The copyright rule and having to disclose what was trained on also means that it will be impossible to have enough training data for an EU model. And this even applies to people that make the model free and open weights.
I don't see how it is possible for any European AI model to compete. Even if these restrictions were lifted it would still push away investors because of the increased risk of stupid regulation.
> It's not an excuse. Anybody with half a working brain should've been able to tell that this was going to happen. You can't regulate a field in its infancy and expect it to ever function.
As I said, the core of the AI act was written about supervised ML, not generative ML, as generative ML wasn't as big a deal pre Chat GPT.

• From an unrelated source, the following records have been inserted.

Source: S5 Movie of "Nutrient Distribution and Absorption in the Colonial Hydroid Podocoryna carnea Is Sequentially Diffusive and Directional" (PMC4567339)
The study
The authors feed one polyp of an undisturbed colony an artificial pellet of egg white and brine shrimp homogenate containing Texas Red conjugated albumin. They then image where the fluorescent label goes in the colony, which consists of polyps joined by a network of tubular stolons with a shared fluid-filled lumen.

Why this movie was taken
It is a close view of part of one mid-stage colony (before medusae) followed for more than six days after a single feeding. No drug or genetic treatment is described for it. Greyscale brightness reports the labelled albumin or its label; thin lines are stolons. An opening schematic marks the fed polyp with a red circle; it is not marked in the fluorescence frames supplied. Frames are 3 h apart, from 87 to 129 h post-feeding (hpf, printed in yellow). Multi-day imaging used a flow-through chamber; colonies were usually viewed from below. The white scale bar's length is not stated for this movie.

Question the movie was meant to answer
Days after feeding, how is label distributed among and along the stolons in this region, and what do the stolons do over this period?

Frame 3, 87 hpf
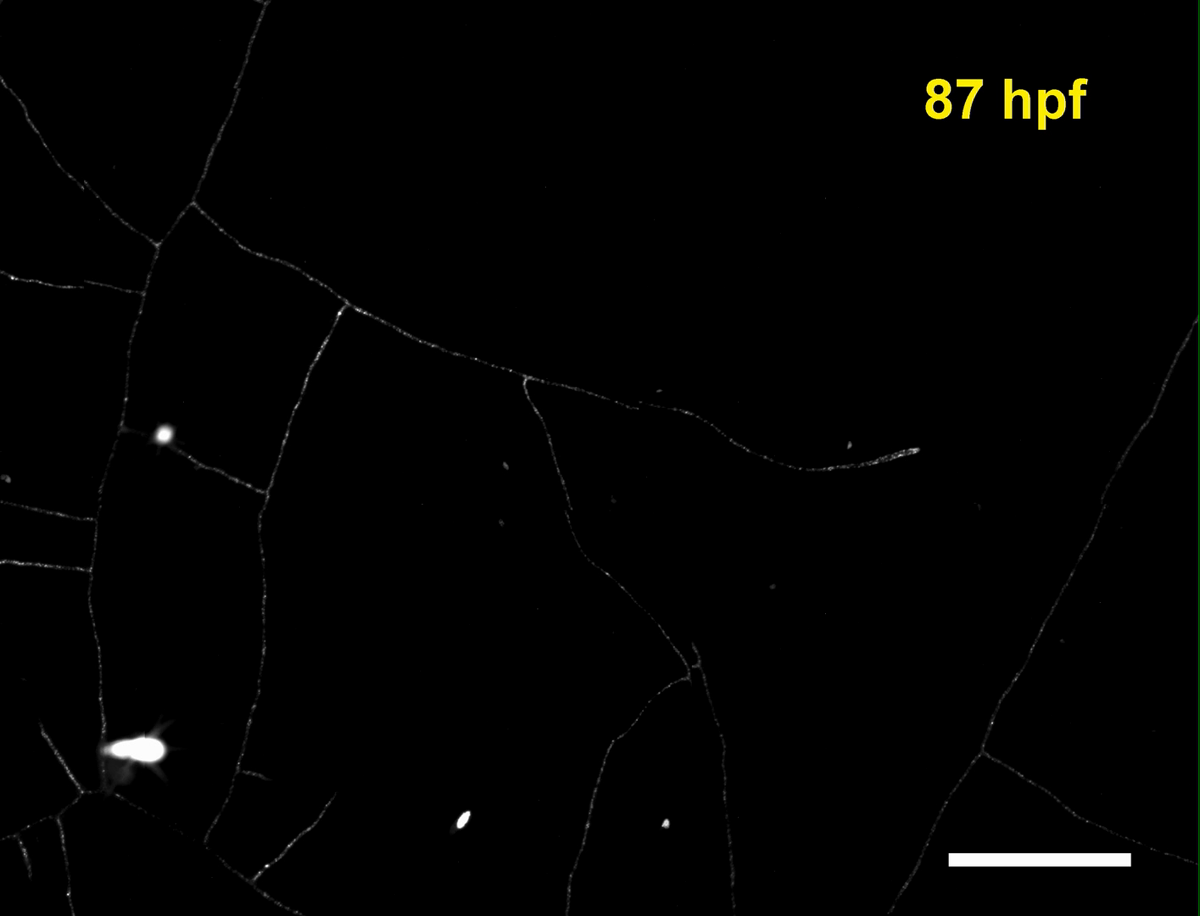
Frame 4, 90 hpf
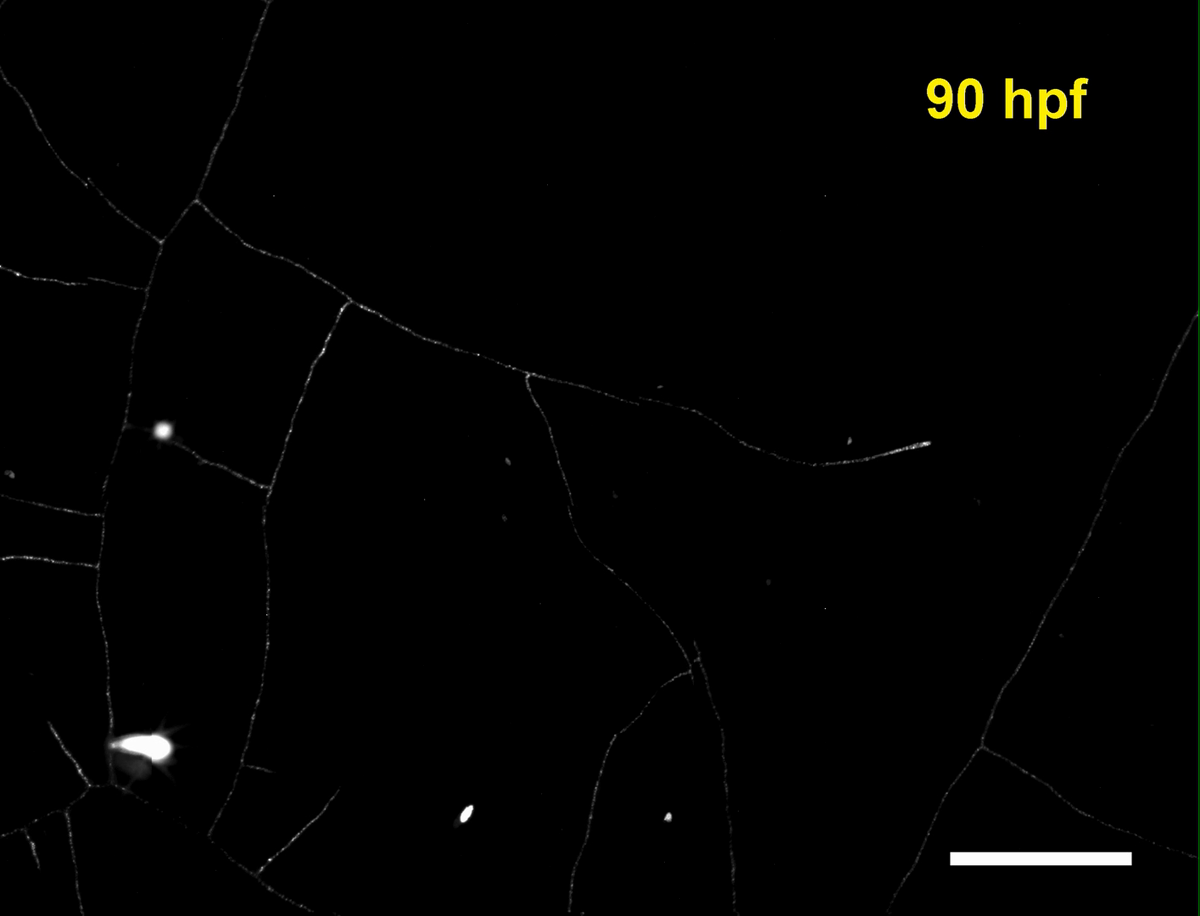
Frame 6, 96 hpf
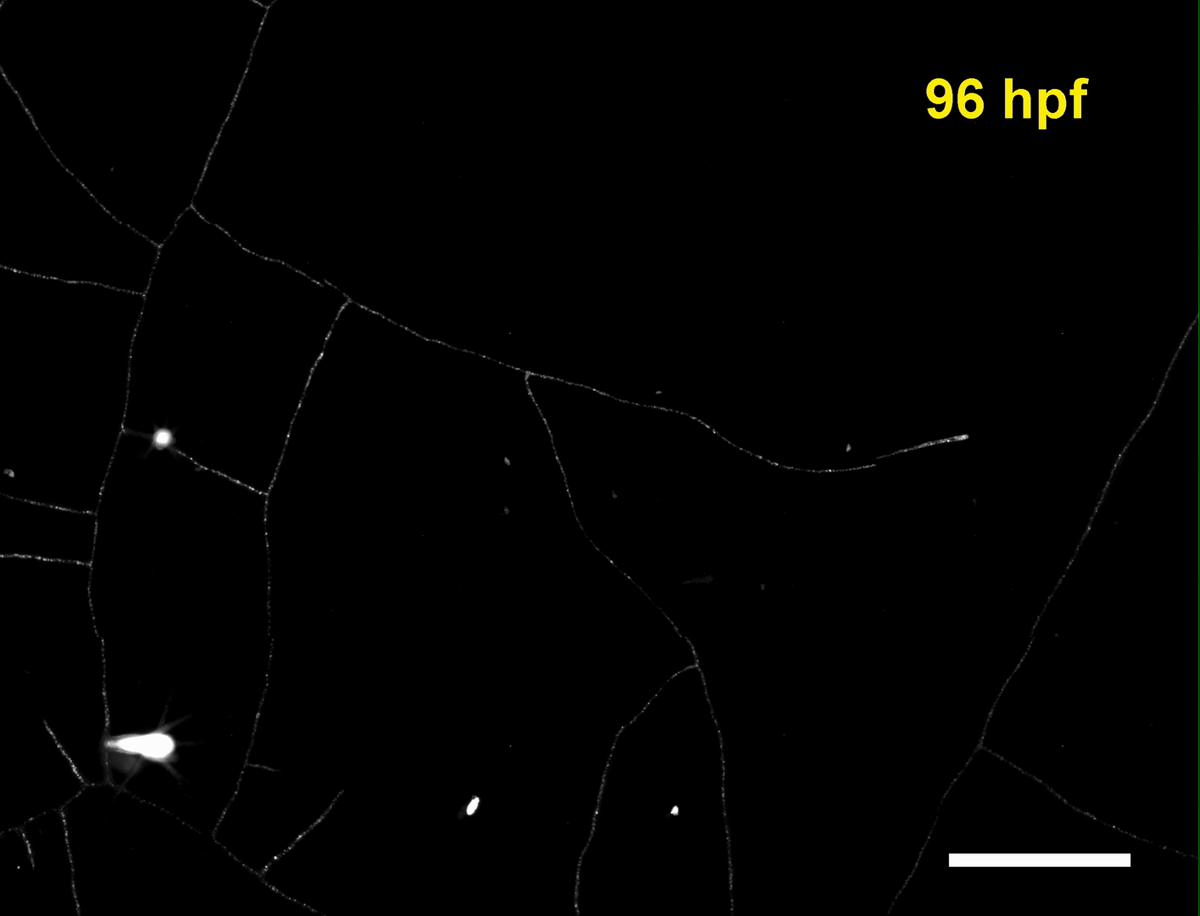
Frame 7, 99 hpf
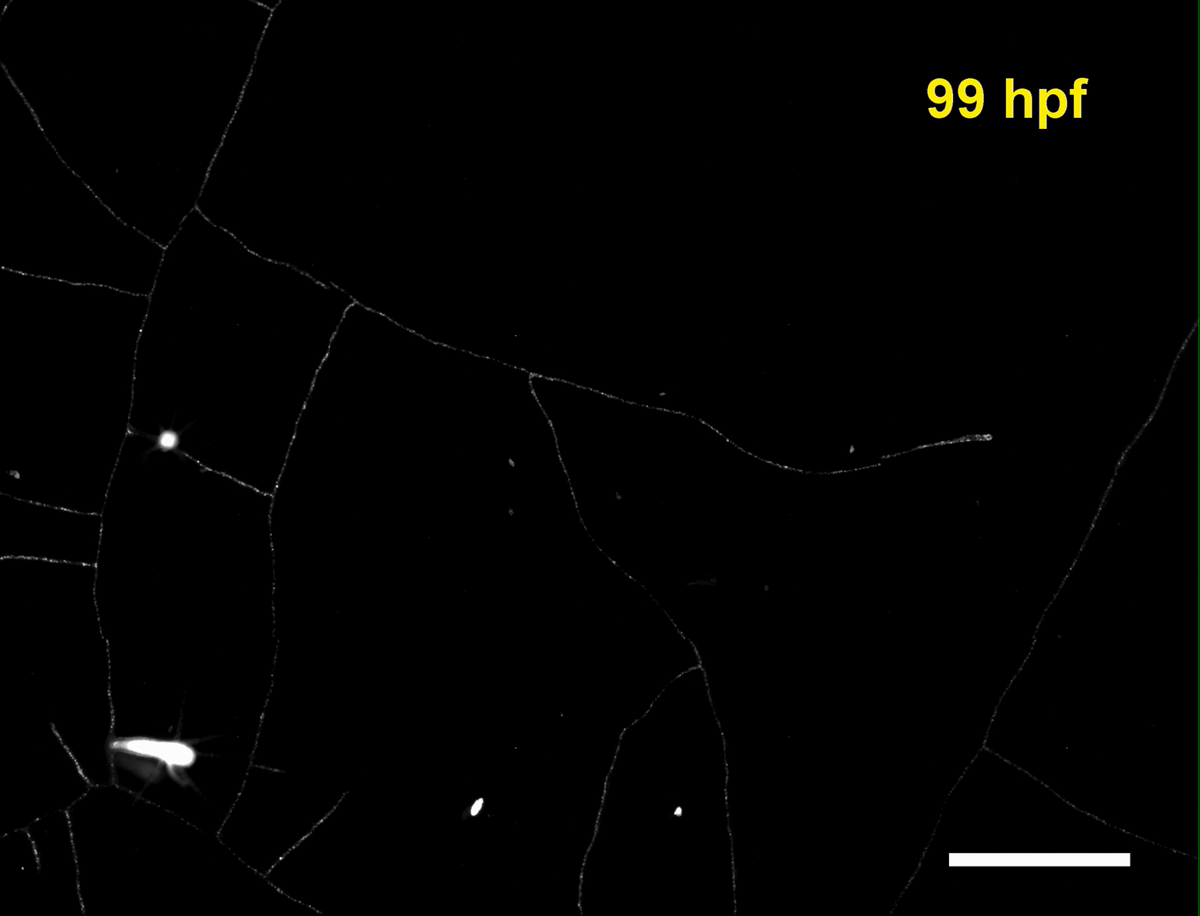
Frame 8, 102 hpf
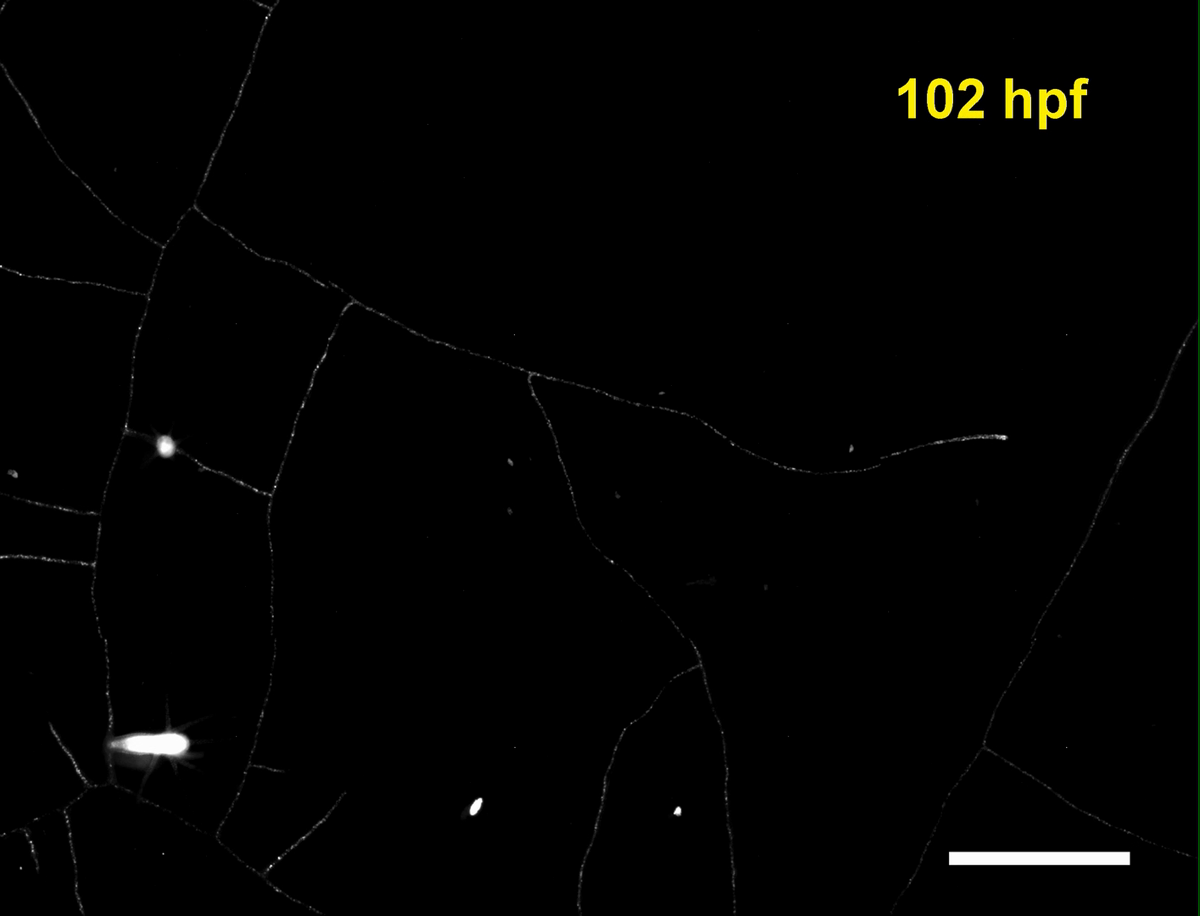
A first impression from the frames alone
Tissue built more than 87 h after the meal carries label, and the labelled zone travels with the tip. Seen: the stretch between the 87 hpf tip and the neighbouring stolon was empty at 87 hpf and is labelled stolon by 123 hpf. The strongest label usually sits at the advancing end. From 99 to 120 hpf, total label near the end stays nearly constant while the tip moves about 0.6 scale bar. Inference: label is still being moved into new tissue days after one feeding, either inside forward-moving lining cells or by continuing uptake from the lumen at the tip. A near-constant total that leaves puncta behind suggests a travelling cell population with partial shedding, or uptake that balances loss. Brightness alone cannot separate these, and label density may partly reflect how tightly cells are packed.

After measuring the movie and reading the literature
Labelled specks drift forward in one growing runner
In one growing runner of one hydroid colony, fluorescent specks from a meal days earlier drift forward with the tip while specks in neighbouring runners mostly stay put, so some and perhaps most of the glow in the new tube was carried there rather than freshly absorbed, though the movie cannot show what carries it.

What cannot be tested comes first. There is no cell marker, unfed colony or second dye, and only one growing stolon is followed closely. In the one other new stolon I could test, in Hydractinia, specks did not clearly move (0 px in 1 h, 1 px in 3 h; its pixels are coarse and its tip had nearly stopped).

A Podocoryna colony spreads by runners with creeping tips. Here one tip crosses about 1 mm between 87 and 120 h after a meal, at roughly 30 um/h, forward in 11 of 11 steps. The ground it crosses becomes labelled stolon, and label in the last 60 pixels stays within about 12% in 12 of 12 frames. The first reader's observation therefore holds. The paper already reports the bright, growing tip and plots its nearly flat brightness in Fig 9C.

> You mean it falls on anyone that tries to compete with a model. There's a random 10^25 FLOPS compute rule in there. The B300 does 2500-3750 TFLOPS at fp16. 200 of these can hit that compute number in 6 months, which means that in a few years time pretty much every model is going to hit that.
As I also said, the foundation model stuff (including this flops thing) is incredibly stupid. I agree with you on this, but my point is that the core of the AI act was supposed to cover the ML systems built since approx 2010.
> The copyright rule and having to disclose what was trained on also means that it will be impossible to have enough training data for an EU model. And this even applies to people that make the model free and open weights.
Again, you're talking about generative stuff (makes sense given the absurdly misleading name now) whereas I'm talking about the original AI act, which I read well before ChatGPT happened.
The training data thing is a tradeoff, like copyright is far too invasive (IMO) and it's good to be able to use this information for other purposes. However, I personally would be super worried about an ML team that couldn't tell me what data went into their model. Like, the data is core to all ML/AI approaches so that lack of understanding would make me very sceptical of any performance claims.
Lets be real, the AI companies don't want to say what's in their models because of the rampant copyright infringement, not because of any technical incapability.
What kind of apps do you people use that are so dangerous? Does the computer zap you if you misuse the app or what?